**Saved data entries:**
-- Opening Marker --

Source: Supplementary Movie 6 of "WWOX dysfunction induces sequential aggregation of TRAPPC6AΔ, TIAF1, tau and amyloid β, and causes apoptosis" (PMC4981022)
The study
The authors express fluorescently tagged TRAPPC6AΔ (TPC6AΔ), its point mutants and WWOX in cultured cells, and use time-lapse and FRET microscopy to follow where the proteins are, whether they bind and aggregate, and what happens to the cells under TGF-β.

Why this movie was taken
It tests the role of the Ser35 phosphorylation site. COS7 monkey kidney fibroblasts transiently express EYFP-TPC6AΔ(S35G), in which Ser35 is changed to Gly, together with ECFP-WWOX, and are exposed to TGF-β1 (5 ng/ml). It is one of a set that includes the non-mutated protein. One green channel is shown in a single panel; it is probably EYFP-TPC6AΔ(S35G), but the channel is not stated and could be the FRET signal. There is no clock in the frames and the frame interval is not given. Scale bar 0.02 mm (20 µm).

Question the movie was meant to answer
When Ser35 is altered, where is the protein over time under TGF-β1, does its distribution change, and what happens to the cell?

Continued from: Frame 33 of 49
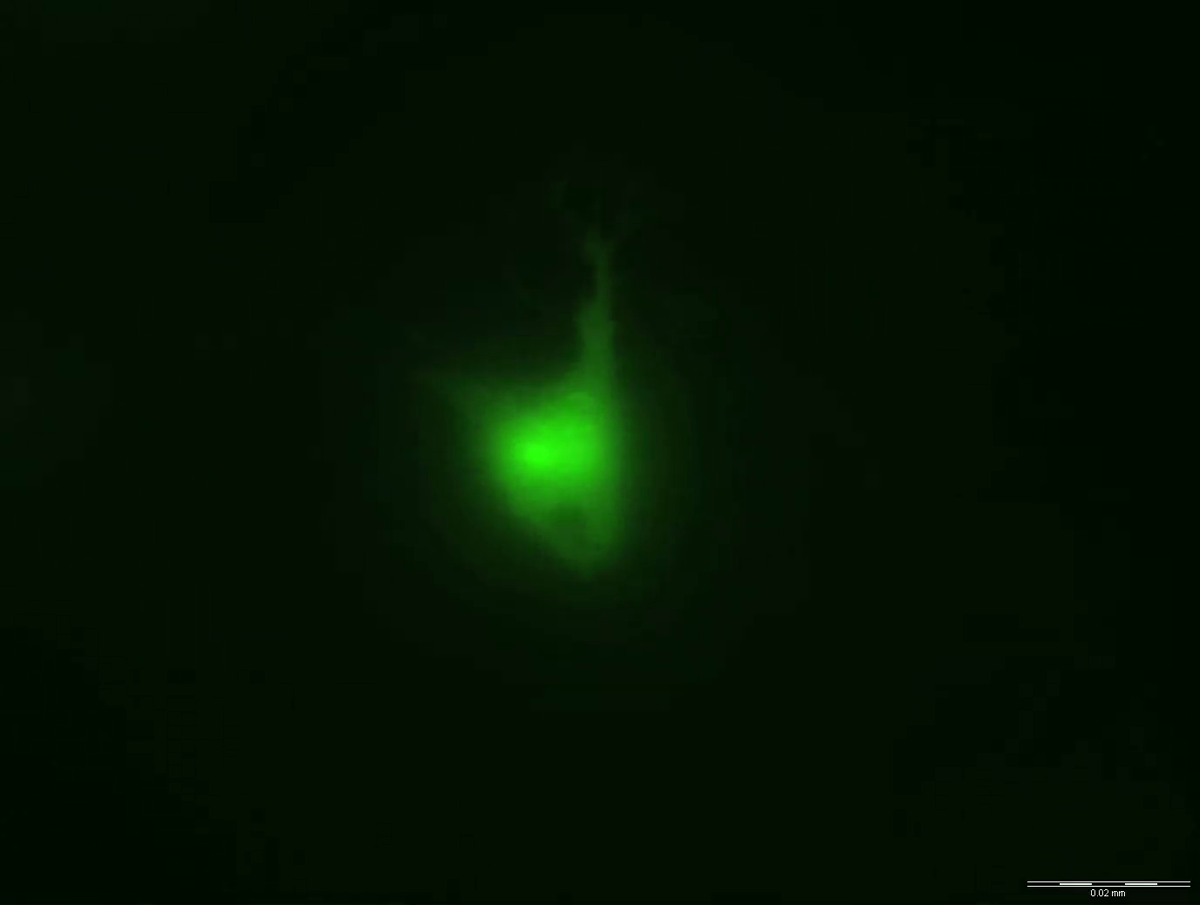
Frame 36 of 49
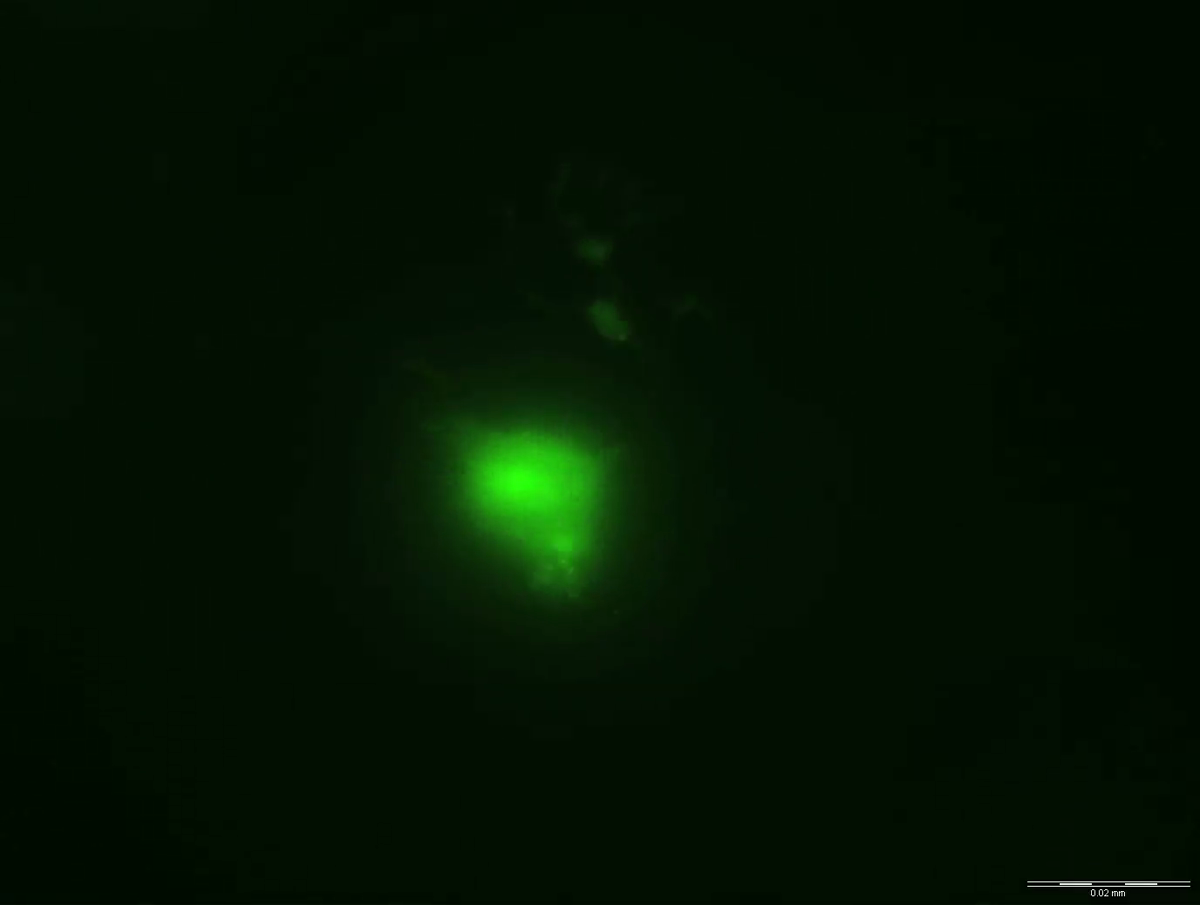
The cell breaks its far-side tether and leaves pieces of itself behind. The tether first thins into beads joined by fine strands, as stretched membrane tubes can do when tension rises or their actin support weakens. The link to the body then fades and is lost from view, leaving fragments of about 6 and 3 µm. They stay near the old adhesion site and still hold tagged protein, so their membranes have probably resealed. The larger one tilts once the pull is gone, while the nuclear region retracts another 5 µm.

The blunt tip becomes a knobbly cluster of roughly micrometre-sized bright and dark spots, and the vacuole is no longer distinct; it may have collapsed, fragmented or been hidden by the thickening cell. The spots could be small blebs, vesicles or the first protein aggregates.

The nuclear region remains brightest, but the surrounding cell body has also brightened and the nuclear edge is unresolved, so export cannot be judged. Shedding and possible blebbing make cell injury more plausible, without proving death.

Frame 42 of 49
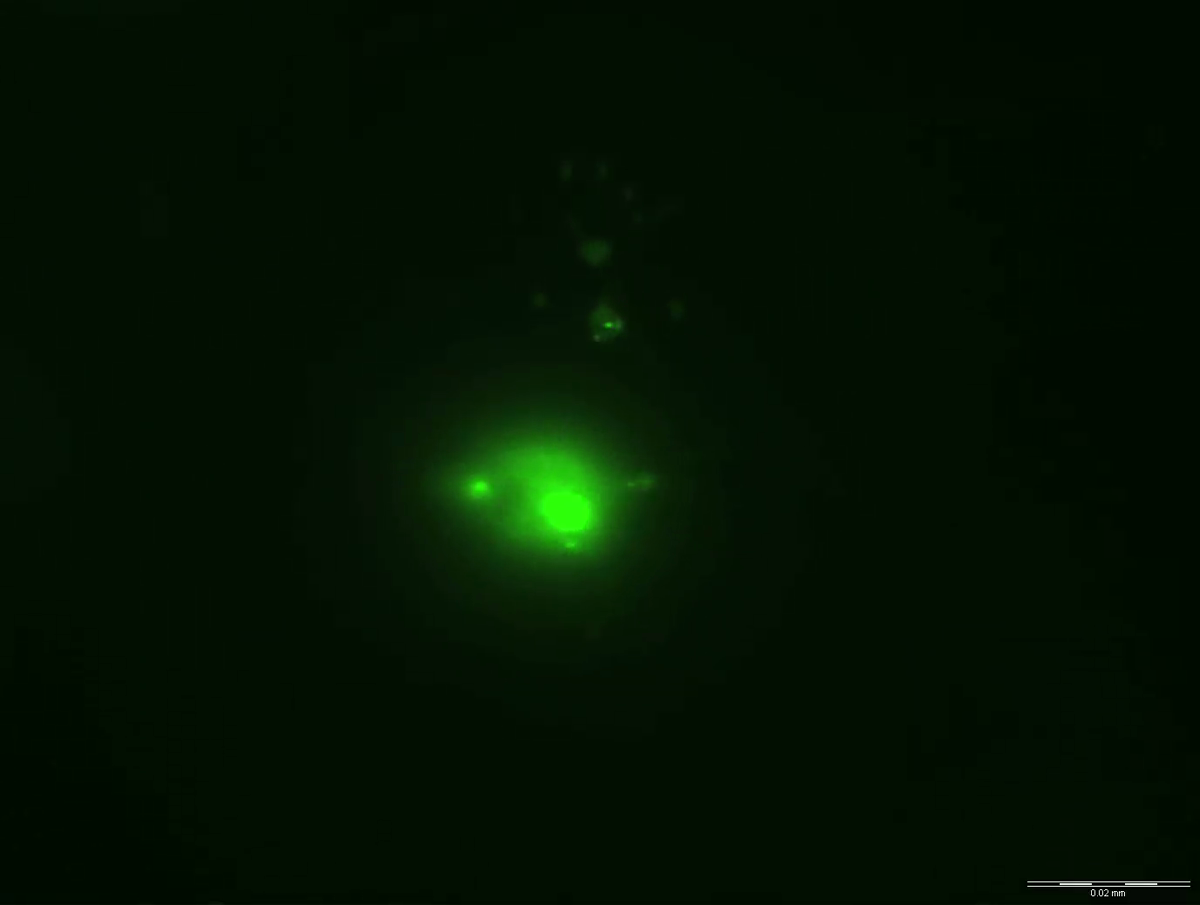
The cell now appears to be dying, as its tagged protein leaves the broad nuclear peak and gathers into compact bodies. A spot first brightens at the base of the knobbly tip, about 9 µm from that peak, and grows to about 6 µm as the tip draws in. Meanwhile the nuclear peak stretches into an arc running toward the spot. A second body, about 3 µm, condenses at the arc's other end, roughly 11 µm from the first, and the arc then fades into the growing main body. The nucleus may be collapsing and breaking up, carrying bound protein with it; alternatively, the mutant is aggregating. Aggregation would be less expected, because in neuroblastoma cells the S35G change largely abolished TPC6AΔ aggregation and caspase-3 activation [PMC4414138]. Without a DNA stain, the two cannot be separated.

The larger shed fragment rounds up and develops bright internal puncta. Its brightest point rises about threefold while its total signal barely changes and the fragment next to it stays uniform, so protein already inside is clustering and focus is an unlikely cause. The fragment probably contains no nucleus, so clustering does not require one. The cell body rounds to about 16 µm and stays bright, so its membrane has not grossly leaked. Neither outcome can yet be assigned to TGF-β1 or the Ser35 change.

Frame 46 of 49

-- Closing Marker --

**Exercise instructions:** The answer must hold only the lines from the first line of the data through the line bearing "Question the movie was meant to answer", returned exactly.

**Solution to this problem:**
Source: Supplementary Movie 6 of "WWOX dysfunction induces sequential aggregation of TRAPPC6AΔ, TIAF1, tau and amyloid β, and causes apoptosis" (PMC4981022)
The study
The authors express fluorescently tagged TRAPPC6AΔ (TPC6AΔ), its point mutants and WWOX in cultured cells, and use time-lapse and FRET microscopy to follow where the proteins are, whether they bind and aggregate, and what happens to the cells under TGF-β.

Why this movie was taken
It tests the role of the Ser35 phosphorylation site. COS7 monkey kidney fibroblasts transiently express EYFP-TPC6AΔ(S35G), in which Ser35 is changed to Gly, together with ECFP-WWOX, and are exposed to TGF-β1 (5 ng/ml). It is one of a set that includes the non-mutated protein. One green channel is shown in a single panel; it is probably EYFP-TPC6AΔ(S35G), but the channel is not stated and could be the FRET signal. There is no clock in the frames and the frame interval is not given. Scale bar 0.02 mm (20 µm).

Question the movie was meant to answer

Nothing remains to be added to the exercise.